===== DATA SECTION

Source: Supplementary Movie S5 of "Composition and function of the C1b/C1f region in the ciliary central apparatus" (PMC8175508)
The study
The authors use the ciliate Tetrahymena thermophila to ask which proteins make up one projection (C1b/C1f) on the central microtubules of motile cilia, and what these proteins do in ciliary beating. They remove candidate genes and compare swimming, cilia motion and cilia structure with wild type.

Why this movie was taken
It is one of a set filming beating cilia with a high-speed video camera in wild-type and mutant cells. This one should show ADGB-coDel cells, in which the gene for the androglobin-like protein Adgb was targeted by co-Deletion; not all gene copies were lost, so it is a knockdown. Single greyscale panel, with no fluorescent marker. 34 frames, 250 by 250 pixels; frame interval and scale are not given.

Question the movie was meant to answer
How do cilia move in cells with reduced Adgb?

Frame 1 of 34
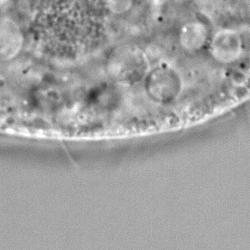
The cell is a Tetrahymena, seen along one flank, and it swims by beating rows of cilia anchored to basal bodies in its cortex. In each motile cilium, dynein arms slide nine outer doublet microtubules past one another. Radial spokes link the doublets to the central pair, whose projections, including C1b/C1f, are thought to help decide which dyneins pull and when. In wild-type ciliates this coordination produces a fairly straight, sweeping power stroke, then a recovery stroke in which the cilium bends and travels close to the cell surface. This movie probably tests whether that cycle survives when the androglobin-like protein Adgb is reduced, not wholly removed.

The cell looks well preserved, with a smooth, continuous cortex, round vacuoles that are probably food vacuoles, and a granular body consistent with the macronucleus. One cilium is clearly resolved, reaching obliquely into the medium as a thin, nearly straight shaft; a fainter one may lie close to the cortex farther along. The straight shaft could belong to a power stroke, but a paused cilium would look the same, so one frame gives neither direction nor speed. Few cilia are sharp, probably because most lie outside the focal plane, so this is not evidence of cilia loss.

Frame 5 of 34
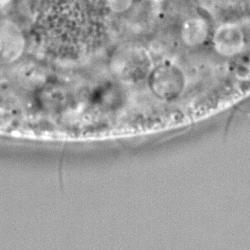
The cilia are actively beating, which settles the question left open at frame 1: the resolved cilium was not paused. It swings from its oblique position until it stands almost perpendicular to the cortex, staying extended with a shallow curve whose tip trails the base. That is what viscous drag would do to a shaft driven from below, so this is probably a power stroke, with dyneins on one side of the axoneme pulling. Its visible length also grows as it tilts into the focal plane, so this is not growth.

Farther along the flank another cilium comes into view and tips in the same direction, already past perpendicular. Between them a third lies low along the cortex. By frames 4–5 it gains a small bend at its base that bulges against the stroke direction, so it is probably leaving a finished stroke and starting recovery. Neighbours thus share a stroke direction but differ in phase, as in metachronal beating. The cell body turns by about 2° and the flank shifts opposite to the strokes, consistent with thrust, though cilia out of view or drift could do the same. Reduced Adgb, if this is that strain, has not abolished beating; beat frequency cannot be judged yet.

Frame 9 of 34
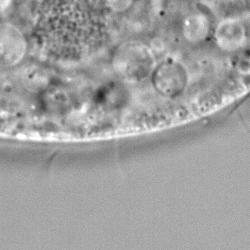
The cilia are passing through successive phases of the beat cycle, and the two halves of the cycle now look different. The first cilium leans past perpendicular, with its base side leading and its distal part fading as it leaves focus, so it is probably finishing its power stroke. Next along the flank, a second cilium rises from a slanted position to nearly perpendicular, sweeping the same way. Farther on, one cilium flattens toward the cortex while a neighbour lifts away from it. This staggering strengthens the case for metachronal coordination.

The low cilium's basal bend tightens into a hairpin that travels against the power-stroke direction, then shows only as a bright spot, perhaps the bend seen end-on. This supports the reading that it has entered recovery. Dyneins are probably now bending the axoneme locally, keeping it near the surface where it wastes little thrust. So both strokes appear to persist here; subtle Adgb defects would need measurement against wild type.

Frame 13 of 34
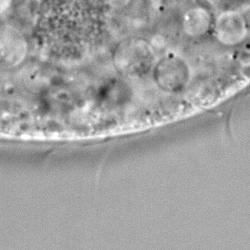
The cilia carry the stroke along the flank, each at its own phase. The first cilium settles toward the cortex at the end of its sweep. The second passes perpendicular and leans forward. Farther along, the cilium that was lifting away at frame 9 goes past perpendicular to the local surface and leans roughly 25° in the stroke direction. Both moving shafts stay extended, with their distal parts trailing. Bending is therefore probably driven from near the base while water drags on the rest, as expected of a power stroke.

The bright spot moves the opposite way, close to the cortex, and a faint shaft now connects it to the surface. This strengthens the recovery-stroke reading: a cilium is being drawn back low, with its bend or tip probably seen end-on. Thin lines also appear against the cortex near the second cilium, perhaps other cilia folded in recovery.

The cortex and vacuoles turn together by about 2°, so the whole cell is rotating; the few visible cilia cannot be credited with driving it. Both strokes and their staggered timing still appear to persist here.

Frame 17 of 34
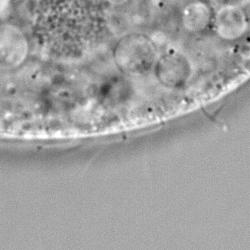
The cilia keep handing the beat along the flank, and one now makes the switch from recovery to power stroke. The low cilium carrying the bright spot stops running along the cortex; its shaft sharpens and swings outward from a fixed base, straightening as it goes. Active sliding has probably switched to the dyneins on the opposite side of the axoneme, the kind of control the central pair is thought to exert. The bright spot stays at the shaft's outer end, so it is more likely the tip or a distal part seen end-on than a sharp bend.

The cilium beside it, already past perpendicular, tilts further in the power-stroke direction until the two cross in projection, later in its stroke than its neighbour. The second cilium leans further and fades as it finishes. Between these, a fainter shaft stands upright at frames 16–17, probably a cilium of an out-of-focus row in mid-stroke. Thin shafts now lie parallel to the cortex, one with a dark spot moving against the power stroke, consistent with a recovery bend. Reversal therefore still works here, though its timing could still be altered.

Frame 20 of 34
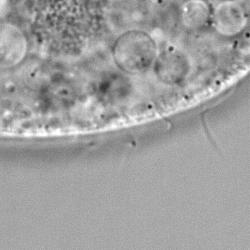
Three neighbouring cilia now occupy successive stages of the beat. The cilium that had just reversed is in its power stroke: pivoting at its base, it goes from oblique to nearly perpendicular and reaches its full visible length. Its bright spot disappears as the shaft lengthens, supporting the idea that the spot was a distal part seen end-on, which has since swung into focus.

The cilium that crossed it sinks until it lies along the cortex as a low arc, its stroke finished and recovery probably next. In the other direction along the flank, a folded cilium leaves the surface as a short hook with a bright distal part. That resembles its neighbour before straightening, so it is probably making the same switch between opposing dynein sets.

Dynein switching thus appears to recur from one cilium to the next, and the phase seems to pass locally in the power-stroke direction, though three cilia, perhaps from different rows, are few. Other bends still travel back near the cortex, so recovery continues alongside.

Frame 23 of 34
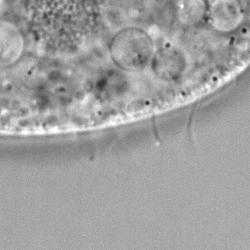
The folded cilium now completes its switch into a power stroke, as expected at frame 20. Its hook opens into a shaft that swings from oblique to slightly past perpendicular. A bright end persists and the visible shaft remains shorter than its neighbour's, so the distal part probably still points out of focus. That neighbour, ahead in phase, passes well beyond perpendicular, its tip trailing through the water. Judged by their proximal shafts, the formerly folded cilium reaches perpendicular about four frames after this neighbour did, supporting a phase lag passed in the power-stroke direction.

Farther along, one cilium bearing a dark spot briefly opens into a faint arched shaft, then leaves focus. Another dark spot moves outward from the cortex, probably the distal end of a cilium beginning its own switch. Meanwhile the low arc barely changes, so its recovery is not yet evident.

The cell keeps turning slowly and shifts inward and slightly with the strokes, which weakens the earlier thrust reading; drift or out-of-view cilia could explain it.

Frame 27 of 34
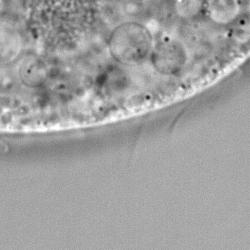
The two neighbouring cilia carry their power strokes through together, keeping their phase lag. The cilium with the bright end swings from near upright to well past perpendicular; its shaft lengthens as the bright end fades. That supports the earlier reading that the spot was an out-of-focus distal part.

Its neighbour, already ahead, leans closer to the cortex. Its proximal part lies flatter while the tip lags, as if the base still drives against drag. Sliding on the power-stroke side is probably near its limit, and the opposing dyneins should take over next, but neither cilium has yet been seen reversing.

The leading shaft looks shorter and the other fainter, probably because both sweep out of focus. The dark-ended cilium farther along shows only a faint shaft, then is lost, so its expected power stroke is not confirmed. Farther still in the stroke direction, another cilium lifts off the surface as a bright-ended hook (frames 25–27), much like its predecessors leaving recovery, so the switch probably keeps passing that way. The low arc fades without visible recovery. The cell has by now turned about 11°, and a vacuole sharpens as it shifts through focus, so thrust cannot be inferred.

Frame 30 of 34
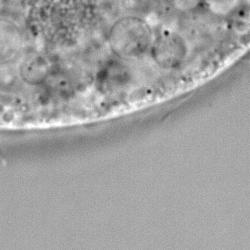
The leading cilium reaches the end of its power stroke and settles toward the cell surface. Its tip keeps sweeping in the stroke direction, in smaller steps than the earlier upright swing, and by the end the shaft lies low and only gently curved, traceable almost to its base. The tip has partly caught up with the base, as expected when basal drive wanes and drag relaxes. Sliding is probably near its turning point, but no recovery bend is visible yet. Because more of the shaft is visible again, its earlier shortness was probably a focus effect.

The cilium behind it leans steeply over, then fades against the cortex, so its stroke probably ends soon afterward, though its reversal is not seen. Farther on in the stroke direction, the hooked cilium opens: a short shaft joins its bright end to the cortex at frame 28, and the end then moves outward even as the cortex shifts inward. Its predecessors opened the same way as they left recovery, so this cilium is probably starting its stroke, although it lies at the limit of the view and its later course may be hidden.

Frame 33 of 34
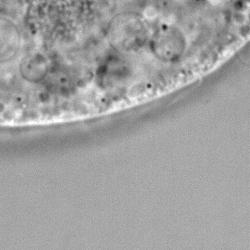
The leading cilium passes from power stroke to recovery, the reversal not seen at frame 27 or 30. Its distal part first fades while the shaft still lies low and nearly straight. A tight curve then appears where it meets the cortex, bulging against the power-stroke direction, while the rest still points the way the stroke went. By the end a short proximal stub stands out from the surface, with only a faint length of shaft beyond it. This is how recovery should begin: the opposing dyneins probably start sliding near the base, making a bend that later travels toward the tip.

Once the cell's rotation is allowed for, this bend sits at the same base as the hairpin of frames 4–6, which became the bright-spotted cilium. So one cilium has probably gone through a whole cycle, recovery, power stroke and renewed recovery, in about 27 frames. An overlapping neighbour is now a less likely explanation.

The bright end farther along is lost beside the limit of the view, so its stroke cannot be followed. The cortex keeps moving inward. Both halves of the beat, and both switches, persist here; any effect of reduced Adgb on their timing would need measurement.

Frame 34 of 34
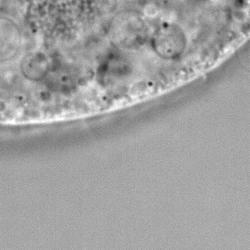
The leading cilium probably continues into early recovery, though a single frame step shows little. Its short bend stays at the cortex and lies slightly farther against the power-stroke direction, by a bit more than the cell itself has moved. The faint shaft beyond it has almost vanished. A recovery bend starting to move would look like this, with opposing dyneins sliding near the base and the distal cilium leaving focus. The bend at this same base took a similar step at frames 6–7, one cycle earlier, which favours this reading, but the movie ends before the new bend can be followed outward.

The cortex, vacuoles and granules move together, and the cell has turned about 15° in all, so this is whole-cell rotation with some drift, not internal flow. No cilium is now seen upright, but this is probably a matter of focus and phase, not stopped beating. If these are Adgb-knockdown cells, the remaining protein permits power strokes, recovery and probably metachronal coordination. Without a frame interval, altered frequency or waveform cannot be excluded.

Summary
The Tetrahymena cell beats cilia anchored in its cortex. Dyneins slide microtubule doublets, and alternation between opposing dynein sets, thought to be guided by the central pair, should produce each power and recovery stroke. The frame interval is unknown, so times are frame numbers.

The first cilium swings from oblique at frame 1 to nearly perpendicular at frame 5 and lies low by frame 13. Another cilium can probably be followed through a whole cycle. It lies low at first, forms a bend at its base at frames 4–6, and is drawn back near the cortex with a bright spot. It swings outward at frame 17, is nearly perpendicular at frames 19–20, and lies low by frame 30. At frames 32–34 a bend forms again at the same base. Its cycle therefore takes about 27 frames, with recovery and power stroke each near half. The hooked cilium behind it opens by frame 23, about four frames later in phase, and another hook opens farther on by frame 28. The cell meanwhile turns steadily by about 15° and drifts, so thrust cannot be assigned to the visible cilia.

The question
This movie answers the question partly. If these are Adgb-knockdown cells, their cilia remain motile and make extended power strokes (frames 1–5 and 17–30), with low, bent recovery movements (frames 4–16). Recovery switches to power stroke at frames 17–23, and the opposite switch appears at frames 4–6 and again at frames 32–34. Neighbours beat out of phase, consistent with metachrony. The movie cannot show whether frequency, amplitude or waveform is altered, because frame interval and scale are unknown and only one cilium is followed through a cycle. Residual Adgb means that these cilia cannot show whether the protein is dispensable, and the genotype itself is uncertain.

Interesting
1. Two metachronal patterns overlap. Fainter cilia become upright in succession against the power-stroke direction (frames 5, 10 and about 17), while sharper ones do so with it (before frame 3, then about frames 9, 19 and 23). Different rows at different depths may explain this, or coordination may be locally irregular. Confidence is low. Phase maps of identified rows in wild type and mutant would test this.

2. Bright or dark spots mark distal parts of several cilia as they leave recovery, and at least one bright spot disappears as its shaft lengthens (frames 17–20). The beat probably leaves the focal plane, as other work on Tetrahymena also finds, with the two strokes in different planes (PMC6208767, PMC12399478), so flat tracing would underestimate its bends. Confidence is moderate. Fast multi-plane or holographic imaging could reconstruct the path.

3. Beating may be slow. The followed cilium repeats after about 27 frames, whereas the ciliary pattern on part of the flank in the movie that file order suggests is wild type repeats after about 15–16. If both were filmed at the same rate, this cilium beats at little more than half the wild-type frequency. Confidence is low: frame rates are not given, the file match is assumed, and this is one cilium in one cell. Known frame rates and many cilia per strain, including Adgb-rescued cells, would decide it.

==========

TASK GOAL: From the listing above, repeat exactly the lines starting at the line that includes "The two neighbouring" and ending at the line that includes "Its neighbour, already", with nothing outside that span.

SOLUTION TO THE PROBLEM:
The two neighbouring cilia carry their power strokes through together, keeping their phase lag. The cilium with the bright end swings from near upright to well past perpendicular; its shaft lengthens as the bright end fades. That supports the earlier reading that the spot was an out-of-focus distal part.

Its neighbour, already ahead, leans closer to the cortex. Its proximal part lies flatter while the tip lags, as if the base still drives against drag. Sliding on the power-stroke side is probably near its limit, and the opposing dyneins should take over next, but neither cilium has yet been seen reversing.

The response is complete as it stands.